Top of The input
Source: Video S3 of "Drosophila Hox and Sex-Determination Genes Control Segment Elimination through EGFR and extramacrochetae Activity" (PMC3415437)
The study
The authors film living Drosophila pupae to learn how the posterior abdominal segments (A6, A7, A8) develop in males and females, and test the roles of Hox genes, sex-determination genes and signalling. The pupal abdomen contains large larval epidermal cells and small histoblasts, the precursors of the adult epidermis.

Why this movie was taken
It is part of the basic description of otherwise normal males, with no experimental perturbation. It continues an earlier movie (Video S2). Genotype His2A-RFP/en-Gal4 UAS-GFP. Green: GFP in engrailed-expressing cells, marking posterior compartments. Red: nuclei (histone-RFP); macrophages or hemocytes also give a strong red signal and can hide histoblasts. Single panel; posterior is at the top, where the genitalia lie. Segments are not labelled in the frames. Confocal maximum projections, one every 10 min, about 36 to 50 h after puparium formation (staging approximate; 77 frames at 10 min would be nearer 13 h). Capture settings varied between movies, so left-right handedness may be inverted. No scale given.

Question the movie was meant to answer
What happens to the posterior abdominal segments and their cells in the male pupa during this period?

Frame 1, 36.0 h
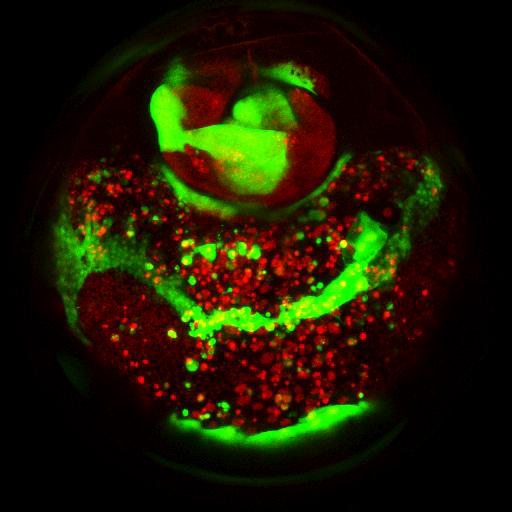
The posterior abdomen of this male pupa is midway through rebuilding its epidermis. Normally, large polyploid larval cells are extruded and engulfed by macrophages while small diploid histoblasts spread from lateral nests to replace them. Adult males normally lack a visible A7 segment, and A8 contributes to the genitalia, which rotate during pupal life. The movie asks how these segments change shape and what becomes of their cells; engrailed-driven GFP marks posterior compartments as landmarks.

Replacement is under way but unfinished. The central posterior compartment still forms a strongly GFP-positive band, whose blocky outline and widely spaced nuclei suggest persisting larval cells. Toward its flanks it joins weaker, finely textured GFP territory, probably advancing histoblasts; the smooth, dim histone-RFP field beside it may be anterior-compartment histoblasts. Between this band and the genitalia lie rounded, separated GFP-positive cells or fragments, perhaps a larval posterior compartment breaking up. Numerous bright histone-RFP bodies, many likely hemocytes, crowd the area and may hide histoblasts.

An engrailed-positive arc borders the genitalia, probably A8-derived, and another band lies farther anterior. The genital domains sit asymmetrically about the midline, consistent with incomplete rotation, though one frame cannot show it. Segment identities remain provisional.

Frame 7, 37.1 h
Bottom of The input
## What this task involves
Every record above must reappear exactly in the answer, minus its pictures.

## Task result
Source: Video S3 of "Drosophila Hox and Sex-Determination Genes Control Segment Elimination through EGFR and extramacrochetae Activity" (PMC3415437)
The study
The authors film living Drosophila pupae to learn how the posterior abdominal segments (A6, A7, A8) develop in males and females, and test the roles of Hox genes, sex-determination genes and signalling. The pupal abdomen contains large larval epidermal cells and small histoblasts, the precursors of the adult epidermis.

Why this movie was taken
It is part of the basic description of otherwise normal males, with no experimental perturbation. It continues an earlier movie (Video S2). Genotype His2A-RFP/en-Gal4 UAS-GFP. Green: GFP in engrailed-expressing cells, marking posterior compartments. Red: nuclei (histone-RFP); macrophages or hemocytes also give a strong red signal and can hide histoblasts. Single panel; posterior is at the top, where the genitalia lie. Segments are not labelled in the frames. Confocal maximum projections, one every 10 min, about 36 to 50 h after puparium formation (staging approximate; 77 frames at 10 min would be nearer 13 h). Capture settings varied between movies, so left-right handedness may be inverted. No scale given.

Question the movie was meant to answer
What happens to the posterior abdominal segments and their cells in the male pupa during this period?

Frame 1, 36.0 h
The posterior abdomen of this male pupa is midway through rebuilding its epidermis. Normally, large polyploid larval cells are extruded and engulfed by macrophages while small diploid histoblasts spread from lateral nests to replace them. Adult males normally lack a visible A7 segment, and A8 contributes to the genitalia, which rotate during pupal life. The movie asks how these segments change shape and what becomes of their cells; engrailed-driven GFP marks posterior compartments as landmarks.

Replacement is under way but unfinished. The central posterior compartment still forms a strongly GFP-positive band, whose blocky outline and widely spaced nuclei suggest persisting larval cells. Toward its flanks it joins weaker, finely textured GFP territory, probably advancing histoblasts; the smooth, dim histone-RFP field beside it may be anterior-compartment histoblasts. Between this band and the genitalia lie rounded, separated GFP-positive cells or fragments, perhaps a larval posterior compartment breaking up. Numerous bright histone-RFP bodies, many likely hemocytes, crowd the area and may hide histoblasts.

An engrailed-positive arc borders the genitalia, probably A8-derived, and another band lies farther anterior. The genital domains sit asymmetrically about the midline, consistent with incomplete rotation, though one frame cannot show it. Segment identities remain provisional.

Frame 7, 37.1 h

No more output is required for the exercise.